***** Excerpted records *****

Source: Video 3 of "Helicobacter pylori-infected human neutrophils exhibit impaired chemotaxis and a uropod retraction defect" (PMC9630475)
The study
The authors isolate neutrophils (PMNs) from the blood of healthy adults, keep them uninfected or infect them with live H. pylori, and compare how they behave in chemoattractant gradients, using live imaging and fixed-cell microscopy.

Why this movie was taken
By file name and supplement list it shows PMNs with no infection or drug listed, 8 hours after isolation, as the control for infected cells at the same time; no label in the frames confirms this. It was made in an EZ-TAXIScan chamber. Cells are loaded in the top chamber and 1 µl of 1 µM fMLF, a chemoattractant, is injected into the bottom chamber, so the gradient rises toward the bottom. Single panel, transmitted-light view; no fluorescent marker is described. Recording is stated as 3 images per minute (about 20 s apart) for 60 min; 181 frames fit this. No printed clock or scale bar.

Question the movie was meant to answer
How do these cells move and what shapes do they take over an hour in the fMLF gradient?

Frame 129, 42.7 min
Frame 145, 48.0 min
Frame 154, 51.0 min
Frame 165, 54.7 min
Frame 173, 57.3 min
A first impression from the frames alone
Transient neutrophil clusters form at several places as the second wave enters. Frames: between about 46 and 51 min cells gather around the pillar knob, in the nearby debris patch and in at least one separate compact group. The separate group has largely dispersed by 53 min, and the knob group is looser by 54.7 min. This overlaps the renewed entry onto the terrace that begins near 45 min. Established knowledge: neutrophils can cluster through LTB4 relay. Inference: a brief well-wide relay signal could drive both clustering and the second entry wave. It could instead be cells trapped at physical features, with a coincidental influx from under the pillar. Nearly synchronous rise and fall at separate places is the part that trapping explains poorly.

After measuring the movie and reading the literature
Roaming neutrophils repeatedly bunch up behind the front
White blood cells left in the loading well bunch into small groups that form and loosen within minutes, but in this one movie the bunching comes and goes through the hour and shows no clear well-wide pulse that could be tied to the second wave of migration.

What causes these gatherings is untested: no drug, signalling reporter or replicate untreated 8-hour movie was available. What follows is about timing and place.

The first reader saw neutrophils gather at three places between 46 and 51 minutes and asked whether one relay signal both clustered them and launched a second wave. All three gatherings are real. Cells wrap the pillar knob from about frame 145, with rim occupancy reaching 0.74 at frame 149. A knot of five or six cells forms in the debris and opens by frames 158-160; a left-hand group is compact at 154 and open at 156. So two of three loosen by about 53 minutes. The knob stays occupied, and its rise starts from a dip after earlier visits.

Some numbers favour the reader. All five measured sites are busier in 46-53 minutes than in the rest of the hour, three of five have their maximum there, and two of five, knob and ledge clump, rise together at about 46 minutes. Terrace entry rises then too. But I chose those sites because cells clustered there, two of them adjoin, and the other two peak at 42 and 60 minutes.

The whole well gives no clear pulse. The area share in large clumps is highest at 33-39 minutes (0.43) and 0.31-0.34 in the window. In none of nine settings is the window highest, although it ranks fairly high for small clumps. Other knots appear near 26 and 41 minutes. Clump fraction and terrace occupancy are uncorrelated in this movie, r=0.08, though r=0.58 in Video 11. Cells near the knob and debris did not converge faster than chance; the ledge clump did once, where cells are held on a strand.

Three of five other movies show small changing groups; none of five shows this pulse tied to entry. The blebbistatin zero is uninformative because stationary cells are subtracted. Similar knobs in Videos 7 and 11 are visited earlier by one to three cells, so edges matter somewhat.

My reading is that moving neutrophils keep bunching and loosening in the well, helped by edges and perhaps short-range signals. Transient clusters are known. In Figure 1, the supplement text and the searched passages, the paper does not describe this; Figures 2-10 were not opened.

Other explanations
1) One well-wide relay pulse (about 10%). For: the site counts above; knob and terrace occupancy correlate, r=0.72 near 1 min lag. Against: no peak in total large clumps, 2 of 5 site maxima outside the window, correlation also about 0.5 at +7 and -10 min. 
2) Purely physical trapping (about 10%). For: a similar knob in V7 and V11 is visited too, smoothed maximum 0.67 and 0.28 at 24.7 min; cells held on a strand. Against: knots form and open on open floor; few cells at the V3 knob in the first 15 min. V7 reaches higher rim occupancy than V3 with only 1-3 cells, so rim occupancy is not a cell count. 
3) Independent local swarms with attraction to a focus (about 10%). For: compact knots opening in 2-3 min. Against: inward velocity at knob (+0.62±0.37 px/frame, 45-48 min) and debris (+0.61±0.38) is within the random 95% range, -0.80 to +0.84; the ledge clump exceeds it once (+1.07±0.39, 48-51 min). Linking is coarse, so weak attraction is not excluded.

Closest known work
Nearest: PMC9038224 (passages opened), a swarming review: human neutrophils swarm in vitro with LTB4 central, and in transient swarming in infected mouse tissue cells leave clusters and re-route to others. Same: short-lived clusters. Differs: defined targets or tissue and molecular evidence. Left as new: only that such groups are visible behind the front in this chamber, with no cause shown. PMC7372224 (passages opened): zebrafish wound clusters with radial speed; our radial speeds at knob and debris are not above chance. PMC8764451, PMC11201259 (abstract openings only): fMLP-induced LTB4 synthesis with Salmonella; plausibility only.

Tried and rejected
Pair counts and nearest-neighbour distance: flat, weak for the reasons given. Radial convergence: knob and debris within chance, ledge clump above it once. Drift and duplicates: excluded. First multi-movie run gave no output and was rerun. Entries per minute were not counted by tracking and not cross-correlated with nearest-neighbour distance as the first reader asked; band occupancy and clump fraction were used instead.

*****

Exercise prompt:
Nothing is to be left out: set down all the records again exactly.

Answer space:
Source: Video 3 of "Helicobacter pylori-infected human neutrophils exhibit impaired chemotaxis and a uropod retraction defect" (PMC9630475)
The study
The authors isolate neutrophils (PMNs) from the blood of healthy adults, keep them uninfected or infect them with live H. pylori, and compare how they behave in chemoattractant gradients, using live imaging and fixed-cell microscopy.

Why this movie was taken
By file name and supplement list it shows PMNs with no infection or drug listed, 8 hours after isolation, as the control for infected cells at the same time; no label in the frames confirms this. It was made in an EZ-TAXIScan chamber. Cells are loaded in the top chamber and 1 µl of 1 µM fMLF, a chemoattractant, is injected into the bottom chamber, so the gradient rises toward the bottom. Single panel, transmitted-light view; no fluorescent marker is described. Recording is stated as 3 images per minute (about 20 s apart) for 60 min; 181 frames fit this. No printed clock or scale bar.

Question the movie was meant to answer
How do these cells move and what shapes do they take over an hour in the fMLF gradient?

Frame 129, 42.7 min
Frame 145, 48.0 min
Frame 154, 51.0 min
Frame 165, 54.7 min
Frame 173, 57.3 min
A first impression from the frames alone
Transient neutrophil clusters form at several places as the second wave enters. Frames: between about 46 and 51 min cells gather around the pillar knob, in the nearby debris patch and in at least one separate compact group. The separate group has largely dispersed by 53 min, and the knob group is looser by 54.7 min. This overlaps the renewed entry onto the terrace that begins near 45 min. Established knowledge: neutrophils can cluster through LTB4 relay. Inference: a brief well-wide relay signal could drive both clustering and the second entry wave. It could instead be cells trapped at physical features, with a coincidental influx from under the pillar. Nearly synchronous rise and fall at separate places is the part that trapping explains poorly.

After measuring the movie and reading the literature
Roaming neutrophils repeatedly bunch up behind the front
White blood cells left in the loading well bunch into small groups that form and loosen within minutes, but in this one movie the bunching comes and goes through the hour and shows no clear well-wide pulse that could be tied to the second wave of migration.

What causes these gatherings is untested: no drug, signalling reporter or replicate untreated 8-hour movie was available. What follows is about timing and place.

The first reader saw neutrophils gather at three places between 46 and 51 minutes and asked whether one relay signal both clustered them and launched a second wave. All three gatherings are real. Cells wrap the pillar knob from about frame 145, with rim occupancy reaching 0.74 at frame 149. A knot of five or six cells forms in the debris and opens by frames 158-160; a left-hand group is compact at 154 and open at 156. So two of three loosen by about 53 minutes. The knob stays occupied, and its rise starts from a dip after earlier visits.

Some numbers favour the reader. All five measured sites are busier in 46-53 minutes than in the rest of the hour, three of five have their maximum there, and two of five, knob and ledge clump, rise together at about 46 minutes. Terrace entry rises then too. But I chose those sites because cells clustered there, two of them adjoin, and the other two peak at 42 and 60 minutes.

The whole well gives no clear pulse. The area share in large clumps is highest at 33-39 minutes (0.43) and 0.31-0.34 in the window. In none of nine settings is the window highest, although it ranks fairly high for small clumps. Other knots appear near 26 and 41 minutes. Clump fraction and terrace occupancy are uncorrelated in this movie, r=0.08, though r=0.58 in Video 11. Cells near the knob and debris did not converge faster than chance; the ledge clump did once, where cells are held on a strand.

Three of five other movies show small changing groups; none of five shows this pulse tied to entry. The blebbistatin zero is uninformative because stationary cells are subtracted. Similar knobs in Videos 7 and 11 are visited earlier by one to three cells, so edges matter somewhat.

My reading is that moving neutrophils keep bunching and loosening in the well, helped by edges and perhaps short-range signals. Transient clusters are known. In Figure 1, the supplement text and the searched passages, the paper does not describe this; Figures 2-10 were not opened.

Other explanations
1) One well-wide relay pulse (about 10%). For: the site counts above; knob and terrace occupancy correlate, r=0.72 near 1 min lag. Against: no peak in total large clumps, 2 of 5 site maxima outside the window, correlation also about 0.5 at +7 and -10 min. 
2) Purely physical trapping (about 10%). For: a similar knob in V7 and V11 is visited too, smoothed maximum 0.67 and 0.28 at 24.7 min; cells held on a strand. Against: knots form and open on open floor; few cells at the V3 knob in the first 15 min. V7 reaches higher rim occupancy than V3 with only 1-3 cells, so rim occupancy is not a cell count. 
3) Independent local swarms with attraction to a focus (about 10%). For: compact knots opening in 2-3 min. Against: inward velocity at knob (+0.62±0.37 px/frame, 45-48 min) and debris (+0.61±0.38) is within the random 95% range, -0.80 to +0.84; the ledge clump exceeds it once (+1.07±0.39, 48-51 min). Linking is coarse, so weak attraction is not excluded.

Closest known work
Nearest: PMC9038224 (passages opened), a swarming review: human neutrophils swarm in vitro with LTB4 central, and in transient swarming in infected mouse tissue cells leave clusters and re-route to others. Same: short-lived clusters. Differs: defined targets or tissue and molecular evidence. Left as new: only that such groups are visible behind the front in this chamber, with no cause shown. PMC7372224 (passages opened): zebrafish wound clusters with radial speed; our radial speeds at knob and debris are not above chance. PMC8764451, PMC11201259 (abstract openings only): fMLP-induced LTB4 synthesis with Salmonella; plausibility only.

Tried and rejected
Pair counts and nearest-neighbour distance: flat, weak for the reasons given. Radial convergence: knob and debris within chance, ledge clump above it once. Drift and duplicates: excluded. First multi-movie run gave no output and was rerun. Entries per minute were not counted by tracking and not cross-correlated with nearest-neighbour distance as the first reader asked; band occupancy and clump fraction were used instead.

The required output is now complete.